Of all the activities that I have participated in through the Learning Technologies program, I think the site visits has personally been the most beneficial. It is hard to see the relevance of some of the material until you see it being utilized by real people, in real settings. Based on their candid answers to some of our questions, it was clear they were not just being paid by the professor to tell us what we wanted to hear. We heard the real business side of Learning Technologies and the political or corporate challenges that they face.
Our most recent visit started with a quote from the Head of the Center for Immersive and Simulation-Based Learning (ISL) at Stanford University of Medicine
“Simulation” is a set of techniques – not a technology per se – to replace or amplify real experiences with planned experiences, often immersive in nature, that evoke or replicate substantial aspects of the real world in a fully interactive fashion. – David Gaba
We visited the PolyClinic – a Medical Simulation Lab. They believe in Immersive and Simulation-Based Learning. People in the medical profession should be exposed to as much as possible in a zero risk environment, so they are more confident and accurate when they treat real patients. Seeing the different simulations they could run was fascinating. Of course, after my experience last year, I’m not sure I really wanted to see the simulation for laparoscopic surgery. I guess I should just be happy that my doctors probably trained on the machines since it was through the same hospital system.

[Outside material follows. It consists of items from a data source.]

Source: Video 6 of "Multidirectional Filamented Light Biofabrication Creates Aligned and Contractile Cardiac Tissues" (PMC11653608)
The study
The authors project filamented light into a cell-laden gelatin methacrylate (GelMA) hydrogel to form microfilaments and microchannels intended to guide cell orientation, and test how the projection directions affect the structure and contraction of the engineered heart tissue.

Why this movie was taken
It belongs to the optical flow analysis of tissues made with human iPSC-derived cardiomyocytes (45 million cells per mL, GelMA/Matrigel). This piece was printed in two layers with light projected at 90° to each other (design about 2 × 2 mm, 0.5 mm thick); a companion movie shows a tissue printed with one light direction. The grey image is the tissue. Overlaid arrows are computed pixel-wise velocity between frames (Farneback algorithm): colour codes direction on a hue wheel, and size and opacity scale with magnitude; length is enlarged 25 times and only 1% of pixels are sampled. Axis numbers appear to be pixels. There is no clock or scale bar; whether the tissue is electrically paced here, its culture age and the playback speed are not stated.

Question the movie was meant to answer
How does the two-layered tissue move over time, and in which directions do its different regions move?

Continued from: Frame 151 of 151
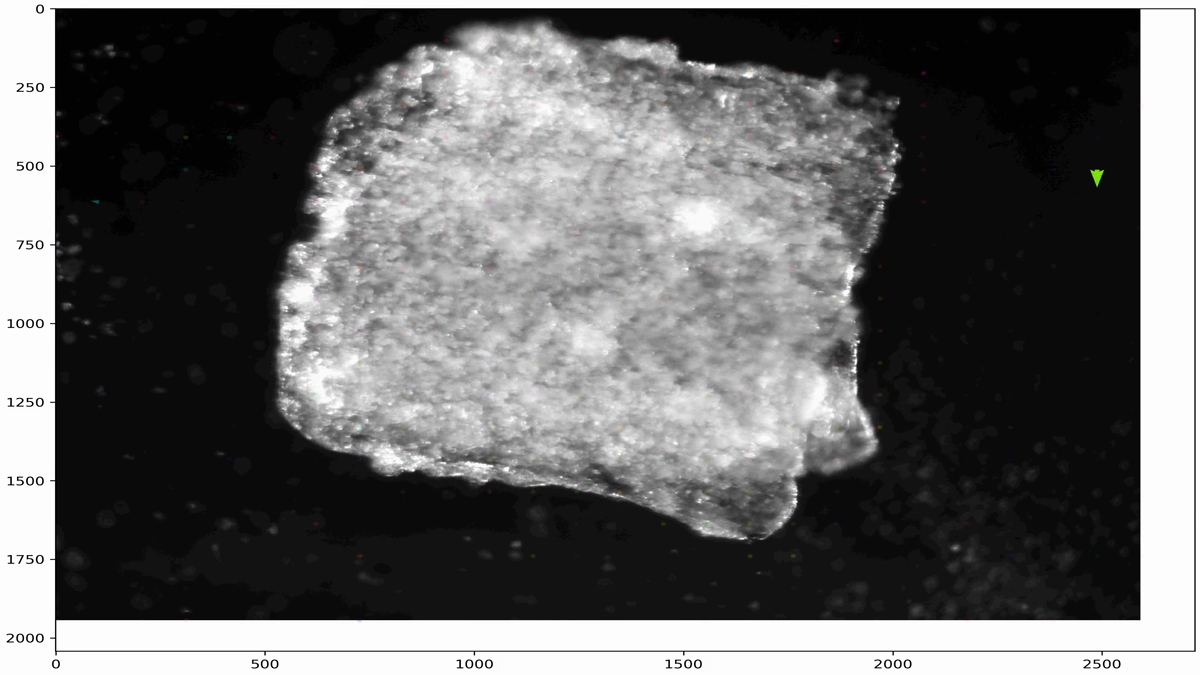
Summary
The slab is a soft gel packed with human iPSC-derived cardiomyocytes that act as one coupled tissue. Calcium presumably triggers cross-bridge pull, and strained gel and cells restore length; neither is measured. Two beats start about 75 frames apart, at about frames 9 and 84. In each, the tissue swings counterclockwise by up to about 1° (10, 85; weaker the second time), pulls down and left (12, 87–89), turns about 2° clockwise and stops, with the right side last (15–18, 90–92). At the peak it is about 6% shorter across its surface grain, 1–3% narrower along it, and covers about 9% less area. Relaxation begins as a slow upward creep of the whole slab (21–30, 96–104), followed by a faster up-and-right, then upward, release (31–38, 105–112). At frames 32 and 107 the slab is still about 3% shorter across the grain. Long diastoles follow (39–82, 113–151), with only a faint, fading upward settling.

The slab regains its shape but not its place (rest frames 1, 77 and 151). The whole piece, left margin included, travels upward by about 3% of its length per beat, so no side is firmly anchored.

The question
The movie answers partly. It clearly shows motion over time: two similar beats, each with swing, pull, hold and two-phase recoil, separated by rest. It also shows regional directions. At frames 32 and 107 the centre and upper left move mainly upward, while the lower lobe and right margin move up and right, and faster. At 87 the upper left angles rightward while the lower lobe goes leftward.

It does not show that crossed layers cause these differences. The motion mixes shortening with rotation, tilt and bulk travel; individual layers and cell orientation are unresolved. The one-direction tissue of Supplemental Video 5 narrows by about 6%, barely changes length and returns to its place. Shortening in both axes and net travel are thus peculiar to this piece of the two, but the pieces also differ in shape. Without a clock, absolute speeds remain unknown.

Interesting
1. The slab advances by a similar step with each beat, and debris just below it rises by the same step, mostly during recoil. Debris farther away drifts at its own pace, even in diastole while the slab is almost still, so camera motion is unlikely. Unequal contraction and recoil could pump the medium and carry the slab with it, or a background flow could move a loose piece. The step recurs through ten evenly spaced beats in Supplemental Video 4, which shows the same piece. I am confident of the displacement, unsure of the mechanism. Track slab and beads at different pacing rates, on low- and high-friction surfaces, and after blebbistatin.

2. Relaxation is slow, then fast, at matching delays in both beats. Isolated cardiac myofibrils also relax this way (PMC7932984), but one layer or region may release later, or the slab may bend and rebound. I am confident of the timing, unsure of the cause. Combine calcium imaging and force recording with single-layer controls.

3. A dark strip along the lower margin widens during contraction (18, 95), is still wide at frames 32 and 107, and is much narrower at rest, suggesting that the slab tilts or curls. Crossed layers pulling unequally could bend it. I am moderately sure of out-of-plane motion, unsure of its origin. Side-view or light-sheet imaging, with sarcomere staining of each layer, would test this.

This was the first site visit that always uses the five ADDIE steps. The first two places were for-profit, so they tended to glaze over A and E if the customer was unwilling to pay (which is a normal occurrence).

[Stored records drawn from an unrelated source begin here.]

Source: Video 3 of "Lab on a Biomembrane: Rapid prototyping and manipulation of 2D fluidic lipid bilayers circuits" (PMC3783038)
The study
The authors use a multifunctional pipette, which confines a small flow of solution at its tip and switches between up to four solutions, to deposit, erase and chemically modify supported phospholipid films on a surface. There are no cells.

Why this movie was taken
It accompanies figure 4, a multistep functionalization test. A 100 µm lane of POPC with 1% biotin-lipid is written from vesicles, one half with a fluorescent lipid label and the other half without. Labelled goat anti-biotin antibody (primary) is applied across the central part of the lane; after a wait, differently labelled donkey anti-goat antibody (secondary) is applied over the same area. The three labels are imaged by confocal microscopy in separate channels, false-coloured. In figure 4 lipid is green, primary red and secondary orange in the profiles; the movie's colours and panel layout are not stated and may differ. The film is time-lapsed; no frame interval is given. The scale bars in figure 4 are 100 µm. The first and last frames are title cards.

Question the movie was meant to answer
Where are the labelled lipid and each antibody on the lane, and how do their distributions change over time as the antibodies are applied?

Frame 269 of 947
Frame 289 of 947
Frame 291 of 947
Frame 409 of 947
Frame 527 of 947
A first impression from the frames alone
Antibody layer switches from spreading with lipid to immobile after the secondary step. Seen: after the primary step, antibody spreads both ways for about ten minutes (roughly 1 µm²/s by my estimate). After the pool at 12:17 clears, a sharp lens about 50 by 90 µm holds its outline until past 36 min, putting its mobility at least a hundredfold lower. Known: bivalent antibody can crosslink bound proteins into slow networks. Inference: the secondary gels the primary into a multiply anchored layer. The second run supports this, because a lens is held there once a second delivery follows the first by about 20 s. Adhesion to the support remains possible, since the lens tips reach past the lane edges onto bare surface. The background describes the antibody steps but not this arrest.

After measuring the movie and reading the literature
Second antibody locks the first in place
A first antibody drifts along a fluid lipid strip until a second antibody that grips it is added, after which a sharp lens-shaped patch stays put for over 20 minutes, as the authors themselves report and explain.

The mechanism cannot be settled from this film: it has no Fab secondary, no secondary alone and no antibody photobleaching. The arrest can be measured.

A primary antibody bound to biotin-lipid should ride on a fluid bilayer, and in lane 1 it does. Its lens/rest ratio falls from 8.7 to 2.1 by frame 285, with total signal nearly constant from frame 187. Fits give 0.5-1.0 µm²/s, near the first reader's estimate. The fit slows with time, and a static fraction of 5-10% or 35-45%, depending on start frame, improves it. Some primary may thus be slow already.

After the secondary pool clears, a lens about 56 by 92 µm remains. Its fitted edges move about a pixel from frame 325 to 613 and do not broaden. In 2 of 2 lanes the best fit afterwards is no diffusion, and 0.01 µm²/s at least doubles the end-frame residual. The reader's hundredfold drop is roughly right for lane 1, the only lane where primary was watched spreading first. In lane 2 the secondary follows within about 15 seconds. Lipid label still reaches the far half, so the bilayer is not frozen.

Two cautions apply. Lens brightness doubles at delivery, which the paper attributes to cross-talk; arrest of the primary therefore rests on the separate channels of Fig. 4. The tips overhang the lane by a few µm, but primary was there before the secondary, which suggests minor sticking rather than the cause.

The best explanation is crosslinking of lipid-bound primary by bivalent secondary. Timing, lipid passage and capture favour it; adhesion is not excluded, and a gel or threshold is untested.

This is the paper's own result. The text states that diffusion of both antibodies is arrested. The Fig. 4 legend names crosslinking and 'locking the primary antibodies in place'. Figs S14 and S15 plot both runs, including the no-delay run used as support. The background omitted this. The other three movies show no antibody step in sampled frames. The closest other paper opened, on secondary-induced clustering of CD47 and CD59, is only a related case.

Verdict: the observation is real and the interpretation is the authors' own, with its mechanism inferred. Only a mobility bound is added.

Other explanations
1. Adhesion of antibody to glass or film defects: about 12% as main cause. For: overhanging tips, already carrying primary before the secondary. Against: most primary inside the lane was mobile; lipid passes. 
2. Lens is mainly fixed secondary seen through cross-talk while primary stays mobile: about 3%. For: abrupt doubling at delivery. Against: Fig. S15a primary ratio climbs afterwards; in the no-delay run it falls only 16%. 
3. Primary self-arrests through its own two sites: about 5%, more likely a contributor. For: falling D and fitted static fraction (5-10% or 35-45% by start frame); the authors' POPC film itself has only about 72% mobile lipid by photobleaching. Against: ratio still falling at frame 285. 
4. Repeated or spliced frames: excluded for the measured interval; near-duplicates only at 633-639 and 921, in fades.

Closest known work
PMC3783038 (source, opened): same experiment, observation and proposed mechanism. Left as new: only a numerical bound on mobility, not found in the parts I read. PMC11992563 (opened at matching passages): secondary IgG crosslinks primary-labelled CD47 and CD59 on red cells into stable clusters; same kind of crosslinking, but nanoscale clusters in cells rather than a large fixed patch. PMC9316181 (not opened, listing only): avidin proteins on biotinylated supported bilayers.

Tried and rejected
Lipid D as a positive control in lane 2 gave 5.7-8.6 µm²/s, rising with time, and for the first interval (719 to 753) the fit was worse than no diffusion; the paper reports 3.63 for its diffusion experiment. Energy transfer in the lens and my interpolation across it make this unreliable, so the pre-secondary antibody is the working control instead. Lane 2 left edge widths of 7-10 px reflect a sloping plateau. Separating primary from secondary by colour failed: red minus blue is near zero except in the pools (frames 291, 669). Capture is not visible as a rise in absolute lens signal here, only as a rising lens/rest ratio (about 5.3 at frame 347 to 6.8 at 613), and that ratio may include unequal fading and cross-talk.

While I will never personally have use for a medical simulation lab, I did brainstorm a simulation that would be a great resource for beginning and pre-service teachers. I do not know to what extent these already exist. Management skills are a challenge that all new teachers face. You get theory in the classroom, but no actual practice. There should be a simulation for different actions of students, different ages, different settings, and even different times of the year. All of those influence the action-reaction chain. I have a different management system in the classroom as when I am lunch duty, my management looks different between the 6th and 8th graders. No one taught me these specifically, it was found out through trial and error. The risks of doing something for the first time are not as large as in the medical profession, but I did have to deal with some angry parent conversations because they did not feel the punishment fit the crime. The simulation should let teachers take a few steps into the process before it provides feedback (at least for the more complicated management situations). I can picture some of the perfect situations now … too bad I don’t have the programing expertise to make them a reality.

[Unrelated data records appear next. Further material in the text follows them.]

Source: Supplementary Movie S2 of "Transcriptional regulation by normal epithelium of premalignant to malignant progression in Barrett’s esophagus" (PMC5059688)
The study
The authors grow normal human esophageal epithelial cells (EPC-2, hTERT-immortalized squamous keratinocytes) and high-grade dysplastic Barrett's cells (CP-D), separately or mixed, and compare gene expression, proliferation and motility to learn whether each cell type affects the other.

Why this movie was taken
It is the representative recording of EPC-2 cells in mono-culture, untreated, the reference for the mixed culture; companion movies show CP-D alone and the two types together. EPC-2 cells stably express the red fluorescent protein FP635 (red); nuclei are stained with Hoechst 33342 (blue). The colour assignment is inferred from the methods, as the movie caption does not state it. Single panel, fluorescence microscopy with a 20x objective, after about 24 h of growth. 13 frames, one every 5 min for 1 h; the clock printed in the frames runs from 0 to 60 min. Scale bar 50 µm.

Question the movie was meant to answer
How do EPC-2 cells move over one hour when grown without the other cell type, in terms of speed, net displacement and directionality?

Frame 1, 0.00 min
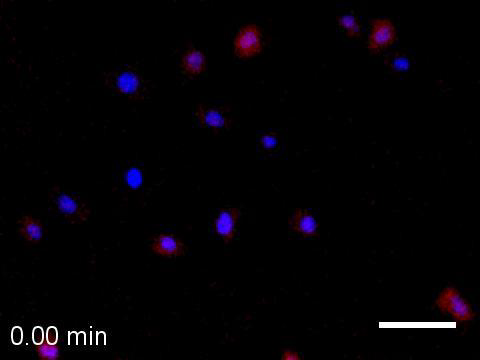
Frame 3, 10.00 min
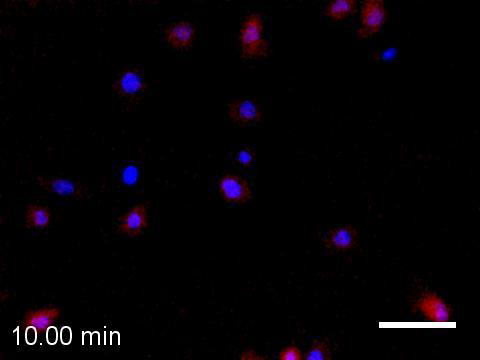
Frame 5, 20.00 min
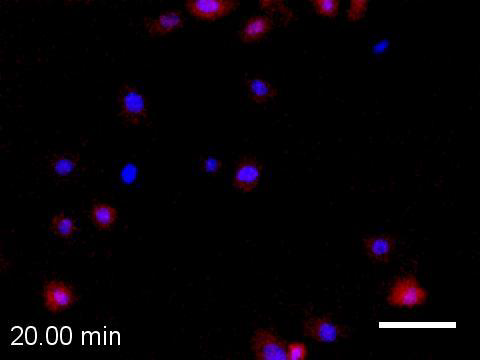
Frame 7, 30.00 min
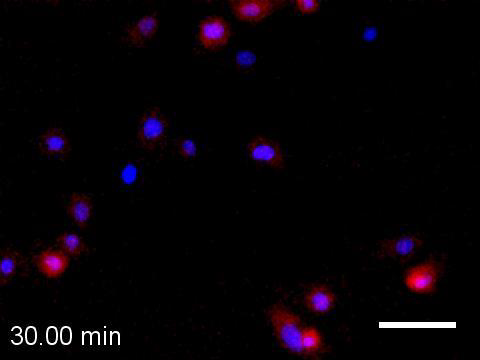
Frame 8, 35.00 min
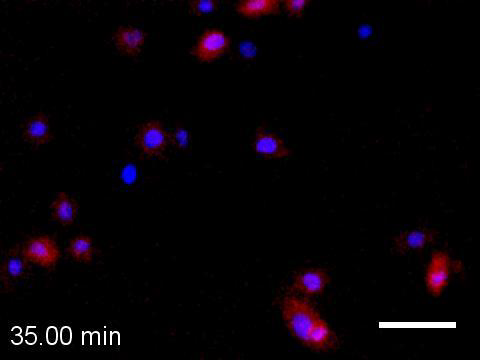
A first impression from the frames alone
One small cell turns the same way almost every step and comes close to a full loop in an hour. Seen in frames (positions estimated by eye from the contact sheets): the heading goes toward the left side, then up, right, down and back toward the lower left. That is roughly 340 degrees of cumulative clockwise turning, with about 10 of 11 successive turns in the same direction and no obvious loss of speed. The notes record only that it doubles back after 40 min. Inference: this could be intrinsic handed steering, such as an off-centre protrusion always renewed on one flank, or a run of ricochets. The second reading has support, because the neighbours at about 30-35 and 45-50 min lie on its left or ahead and it turns right each time. Turning is already mostly clockwise in the gaps between contacts, which favours some intrinsic bias. It is one cell chosen after the fact, so chance remains possible.

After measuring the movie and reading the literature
One esophageal cell nearly closes a clockwise loop
One of 21 tracked normal esophageal cells turned the same way in 10 of 11 steps and almost closed a loop in an hour, but other cells turn both ways and veer from cells ahead of them, so a built-in handedness is not shown.

What cannot be shown comes first: whether this cell steers by itself. That needs the same cell alone for hours with its front visible; the movie gives one hour, dim cytoplasm and only four turns without a nucleus within 25 um.

The path itself is real. In 1 of 15 mobile EPC-2 tracks of Movie S2, a small FP635-dim cell turns clockwise in 10 of 11 steps, 342 degrees in total, at 2.2 um/min with a directionality ratio of 0.30. Jitter, other thresholds, drift and a swap with the larger neighbours do not explain it. None of 6 mobile EPC-2-like tracks in the co-culture movie does the same; the CP-D cells are too slow to ask.

The other 20 tracks show no common handedness: 85 of 187 turns are clockwise. They do repeat the side of the last turn (0.20, p=0.006), also away from neighbours (0.23), but the memory is lost by the second turn and is not significant in co-culture alone. The chance that some track is this one-sided is 0.09-0.40, and that some track turns this far is 0.12-0.25. Both together come at 0.01-0.07, depending on memory and tracks counted. That last range goes against pure chance, though the joint criterion was set after the cell was seen.

Neighbours matter in part. With the nearest nucleus close and in front, other cells turned away in 19 of 22 cases and this cell in 3 of 3, including its sharpest turn beside the bright cell. Those three turns supply 123 of 342 degrees. Against ricochets alone, a repulsion regression over all bearings was not significant and predicted at most 53 degrees, and all 4 turns free of close nuclei were also clockwise. Four of four is not significant. Another cell has 8 of 8 such turns, one of 21 inspected.

I therefore favour a mixture of short turn memory, frontal avoidance and chance (65%), over a lasting one-sided state in this cell (20%) or ricochets alone (13%). Causes are inferred.

The paper plots speed, displacement and directionality ratio but not turn direction; Fig. 4 includes EPC-2 cells with ratios as low as this. The nearest paper I opened, PMC7067805, sorts human skin keratinocytes into left- and right-turning over 30 min; avoidance before touching is known in fish keratocytes (PMC6396918). What is left is one near-loop by one esophageal cell, of low interest without isolated cells filmed at 1-min intervals.

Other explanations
1. Lasting one-sided steering in this cell, about 20%. For: 4 of 4 turns with no nucleus within 25 um are clockwise (mean -22 degrees); cell 12 has 8 of 8 (mean -29); turn size is not significantly related to neighbour distance (rho -0.26, p=0.43). Against: 4 of 4 is not significant (sign test 0.125), and 8 of 8 is one of 21 tracks inspected (0.008 for that cell, about 0.16 over all; inference). Turning grows with time (rho 0.62, p=0.04) rather than staying constant. Front and rear are not resolved.
2. Ricochets alone, about 13%. For: the 19/22 and 3/3 frontal cases above; nearest nucleus on the left at 8 of 11 vertices, right turn at 7 of those. Against: only 4 of 11 vertices have the nearest nucleus left and in the front half; the side is wrong at frame 2, and frames 6 and 12 have it behind. Over all near bearings this cell turns away in 5 of 7 and others in 23 of 34. A distance-weighted repulsion regression over all bearings was not significant (p 0.10-0.18), predicts -31 to -53 degrees and does not match the cell step by step (r about 0). Nuclei, not cell edges, were measured.
3. Tracking error, drift or swap: under 2%.
4. Shared EPC-2 chirality: under 3%; cells 0 and 1 turn mainly counter-clockwise (9/11 and 8/11).

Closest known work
Nearest, passages opened: PMC7067805. Freely migrating human epidermal keratinocytes at low density were sorted into left-turning (13) and right-turning (18) over 30 min, with higher keratin flow at the opposite rear corner. Same: single human keratinocytes turning either way. Left as new: an esophageal line, one near-complete loop over 1 h, and a turn-sign count.
PMC6396918 (passages opened): fish keratocytes on gels turn before touching. Same: avoidance; differs: species, soft substrate, pairs.
PMC6392322 (passages opened): mouse fibroblast turning-angle models with heterogeneous rotational noise; no turn-sign memory in passages read.
PMC3914815 (passages opened): collagen XVII loss makes keratinocyte migration less directed; no loops in passages read.
PMC3341393 (passages opened): laminin-332 trails of keratinocytes; no looping tracks found.
PMC9729015, PMC6527183 (not opened): population chirality of endothelial cells on micropatterns, unlike the balanced turning here.
From memory, not retrieved: circling keratinocytes with altered integrin beta4, BPAG1e or laminin-332.

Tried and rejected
Jitter, thresholds, drift and swap do not remove the loop. Population handedness is absent. Repulsion regression at 5, 10 and 15 um decay is not significant, although the front-half count is 19/22; both are reported because they disagree. Near versus free turns in this cell at 20, 22 and 25 um: clockwise mean in all, larger when near (-36/-35/-37 against -28/-27/-21), too few to test. The family-wise chance calculation was redone with true track lengths and sign memory. CP-D movie rejected as a turning control.

Some of the information I found about the topic:
Pre-service teacher learning is enhanced when pre-service teachers regularly participate in
the complex decision-making processes that teachers make in classroom settings. However, pre-service
teachers classroom experiences are typically limited by lack of regular access to quality
classroom experiences (Ramsey, 2000).
- A journal article from 1989 saying they were using a computer simulation successfully (so why did it fade out instead of become more widespread?)
- Kindergarten Classroom Management Simulation
- There are frequent mentions in articles for the Cook School classroom management simulation. However, I could not find any actual details about it.
- SimSchool – an online classroom simulation to help build teachers skills. This looks like it has the most potential.